Pneumococcus (Streptococcus pneumoniae) is an important cause of pneumonia, sepsis and meningitis. This bacterium commonly resides in the nasal cavity. Normally, this is not a problem but it can make weak patients very ill, quite often with a fatal outcome. Patient characteristics such as age, compromised immune system and comorbidity partly explain why some patients develop pneumonia and others meningitis. It was not known whether properties of the pneumococcus itself also determine how invasive pneumococcal disease manifests itself.

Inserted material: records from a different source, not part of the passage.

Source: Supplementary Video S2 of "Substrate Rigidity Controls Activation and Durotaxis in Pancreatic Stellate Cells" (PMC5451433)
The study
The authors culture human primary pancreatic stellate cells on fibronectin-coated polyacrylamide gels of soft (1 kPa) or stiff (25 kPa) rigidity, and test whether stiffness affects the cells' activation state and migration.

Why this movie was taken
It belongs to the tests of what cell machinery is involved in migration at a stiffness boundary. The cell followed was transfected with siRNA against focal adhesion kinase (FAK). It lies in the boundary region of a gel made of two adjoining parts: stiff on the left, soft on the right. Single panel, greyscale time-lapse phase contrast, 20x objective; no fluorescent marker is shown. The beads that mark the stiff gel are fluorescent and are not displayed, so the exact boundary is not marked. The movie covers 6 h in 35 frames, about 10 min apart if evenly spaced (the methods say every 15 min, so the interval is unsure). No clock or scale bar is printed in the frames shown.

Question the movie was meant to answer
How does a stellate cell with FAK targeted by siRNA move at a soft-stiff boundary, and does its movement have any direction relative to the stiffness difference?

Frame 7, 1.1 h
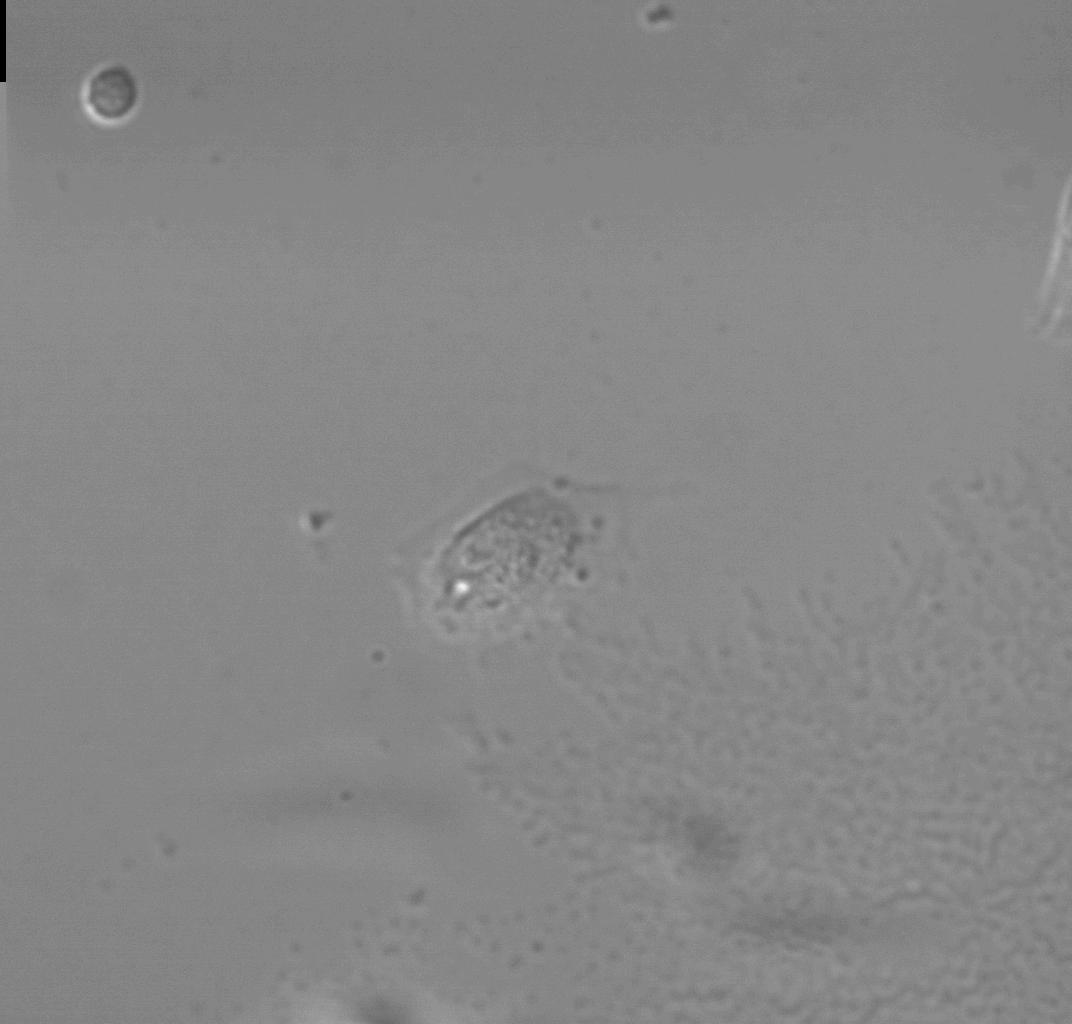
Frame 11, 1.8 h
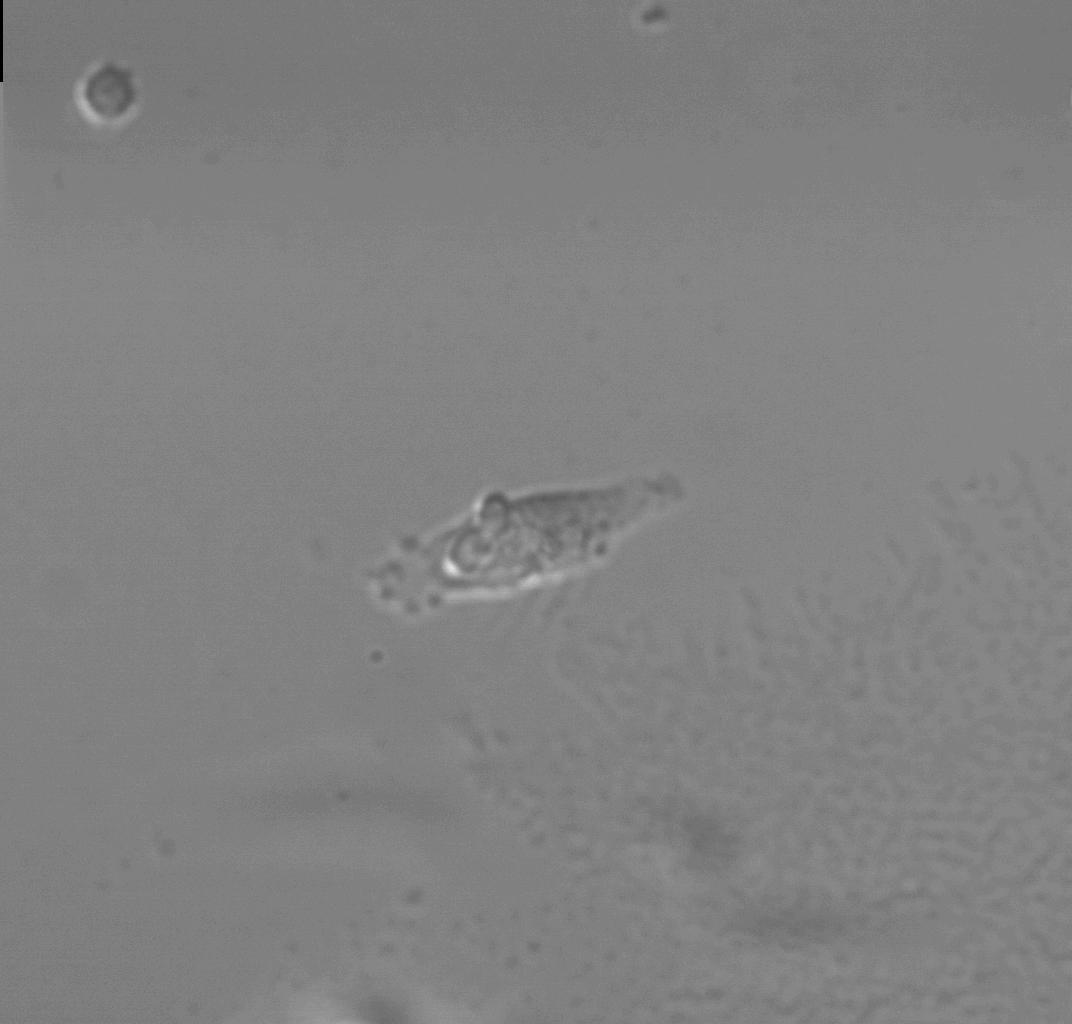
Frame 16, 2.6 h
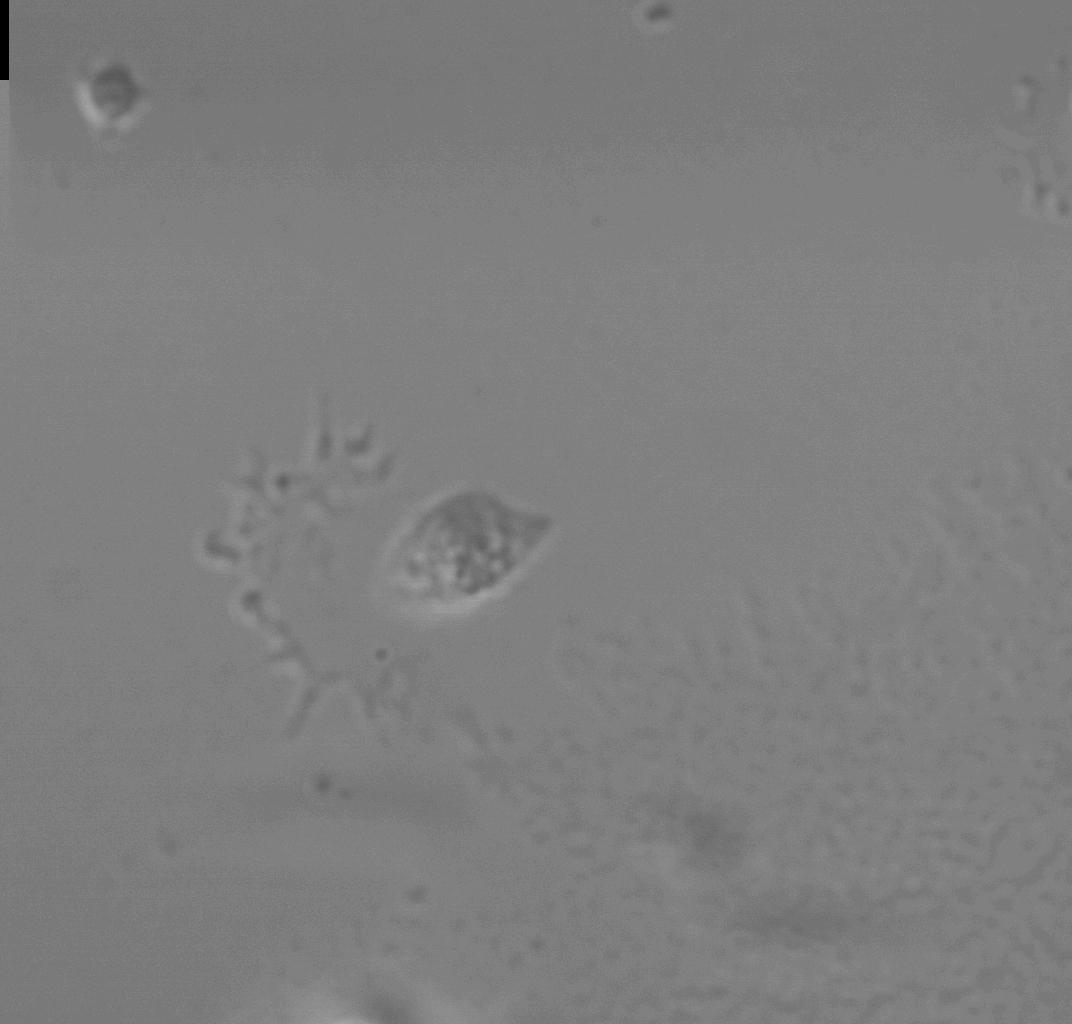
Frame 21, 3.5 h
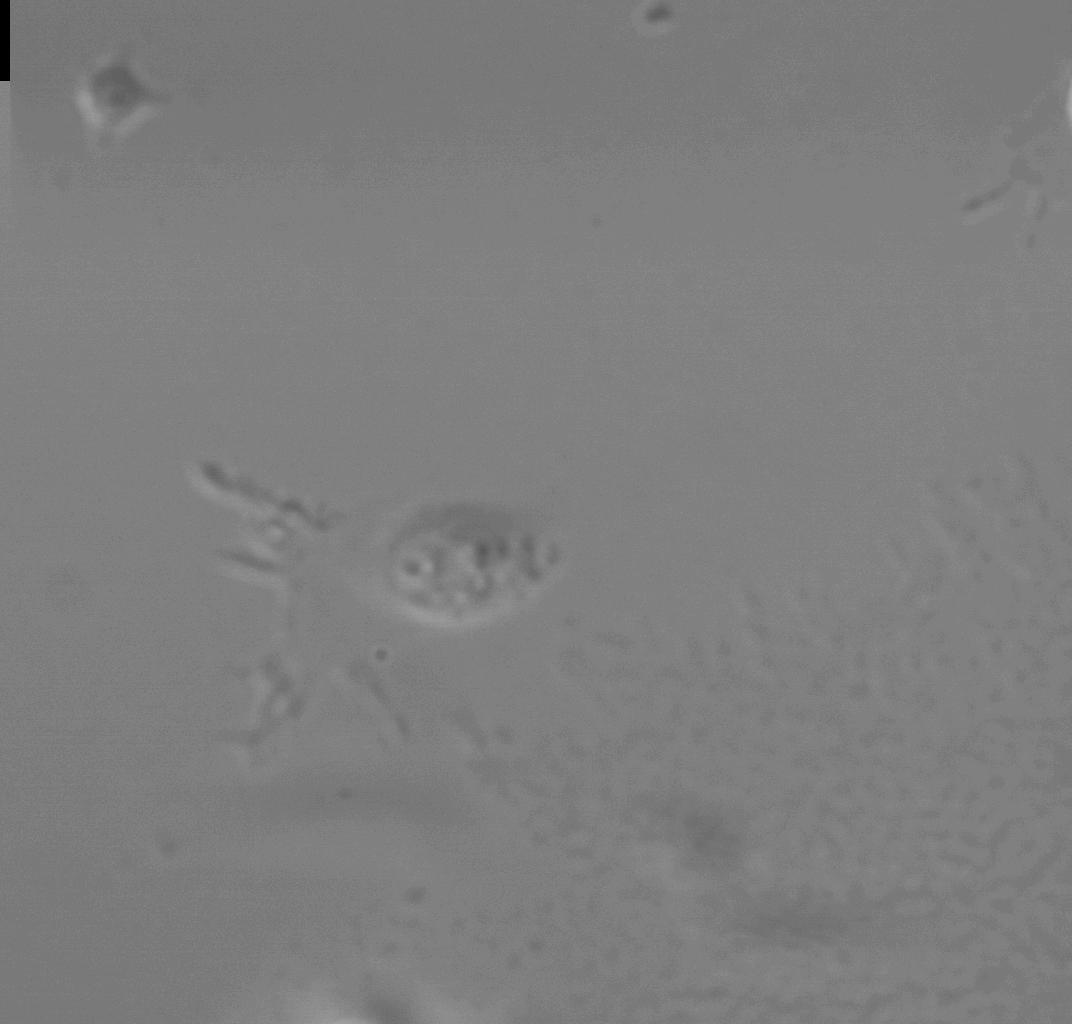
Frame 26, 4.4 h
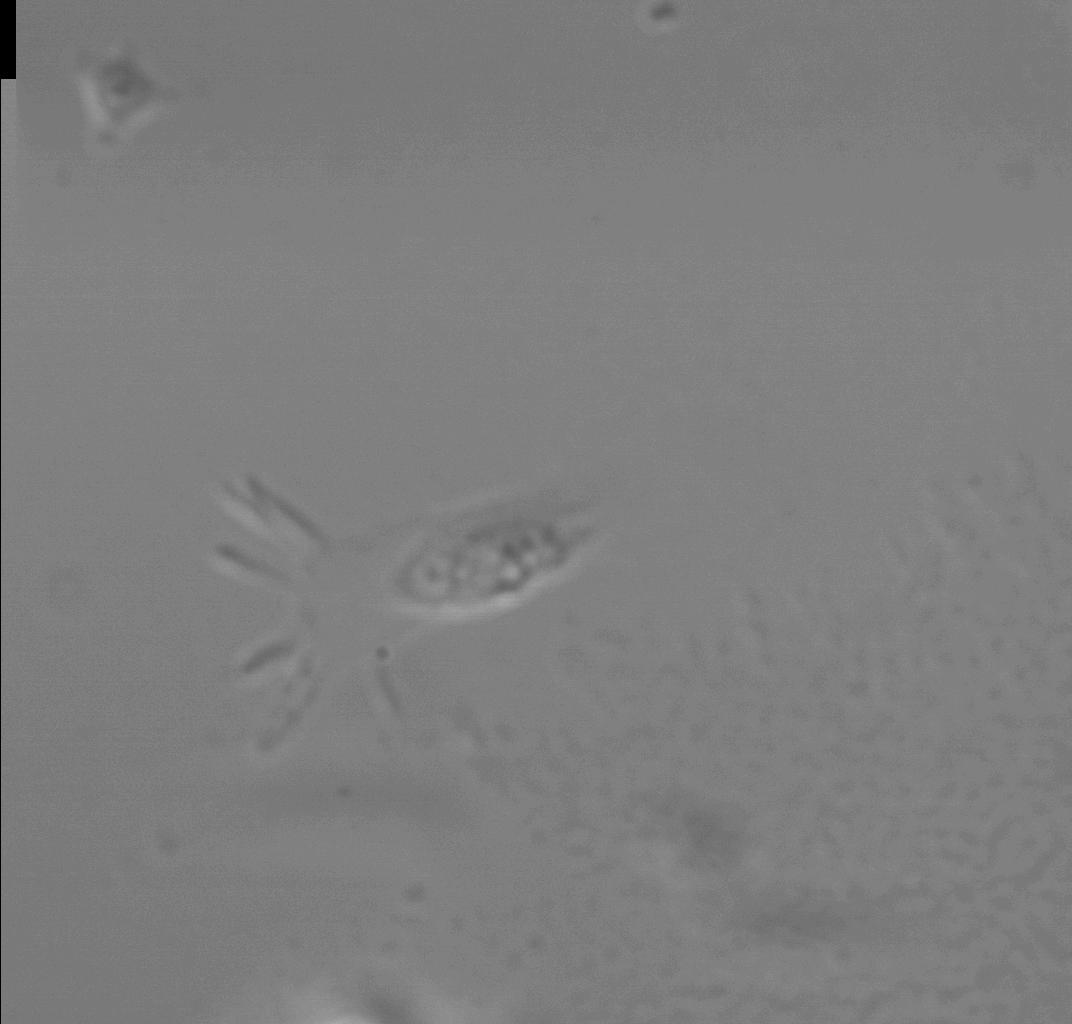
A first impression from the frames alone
The front breaks up after the tail releases, instead of surging forward. Seen: the lamella toward the stiff side is broad at 2.5 h. The soft-facing tail recoils by 2.6 h and a few new processes appear on the upper edge of the lamella in that frame. From 2.8 h the lamella then splits into lobes and spikes with no further outward reach, and the body flattens back toward the soft side. Established: in many fibroblasts, release of the tail is followed by a burst of spreading at the front. Inference: here the burst is at most one frame long and sideways. The rear anchorage may have been supplying the tension that kept this front together, so losing it weakened both ends. Reduced FAK could uncouple rear release from front renewal, but one event cannot show that. The lamella already carried spikes at 2.5 h, so its break-up may have begun before the release.

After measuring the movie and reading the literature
Front stalls and roughens as the tail retracts
In one FAK-siRNA cell the front stopped advancing and became ragged as the tail snapped in, but its spikes were already there and one control cell also forked its front at one of two tail releases, so the cause, and any role of FAK, remain untested.

The cause cannot be tested here: there is one tail release in one FAK-siRNA cell, sampled about every 10 minutes, with no adhesion or membrane marker. What can be checked is the sequence, and it is partly as described.

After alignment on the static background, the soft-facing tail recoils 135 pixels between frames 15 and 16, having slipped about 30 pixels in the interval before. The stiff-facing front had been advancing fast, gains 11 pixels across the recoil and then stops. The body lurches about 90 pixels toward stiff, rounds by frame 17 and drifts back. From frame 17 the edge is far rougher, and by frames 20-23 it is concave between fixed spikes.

Pneumococci show huge genetic variability. This variation is often denoted using antibodies (sera) which recognize specific sugar capsules on the pneumococcal surface. More than ninety of such sugar capsules (serotypes) are known. Although there is a relationship between these serotypes and the course of the disease, the variation in pneumococci is not restricted to these differences in sugar capsules. Therefore, researchers at the Radboudumc in collaboration with the RIVM, CWZ, Maasziekenhuis Pantein, Imperial College London and the Sanger Institute in Cambridge have determined the entire DNA sequence of pneumococci isolated from the blood of 350 patients. They could subsequently relate the genetic variation they found to more than twenty disease manifestations.

Blood-brain barrier

The researchers found several bacterial genes which appeared to be linked to the course of the infection. The presence of the slaA gene, for example, appeared to predict meningitis. This gene codes for the phospholipase A2 protein. Earlier research suggests that this protein is involved in inflammation and may also affect the blood-brain barrier. Bacteria carrying this gene could therefore be able to penetrate the brain. Another set of four genes predicted whether a patient would die within 30 days, particularly among those who were not expected to die at first sight. Marien de Jonge, head of the section Pediatric Infectious Diseases at the Radboudumc: “Earlier we found that one of these genes codes for a protein that activates blood platelets, which could lead to excessive blood clotting and an increased risk of death.” The genes identified were also found in a second group of 500 patients.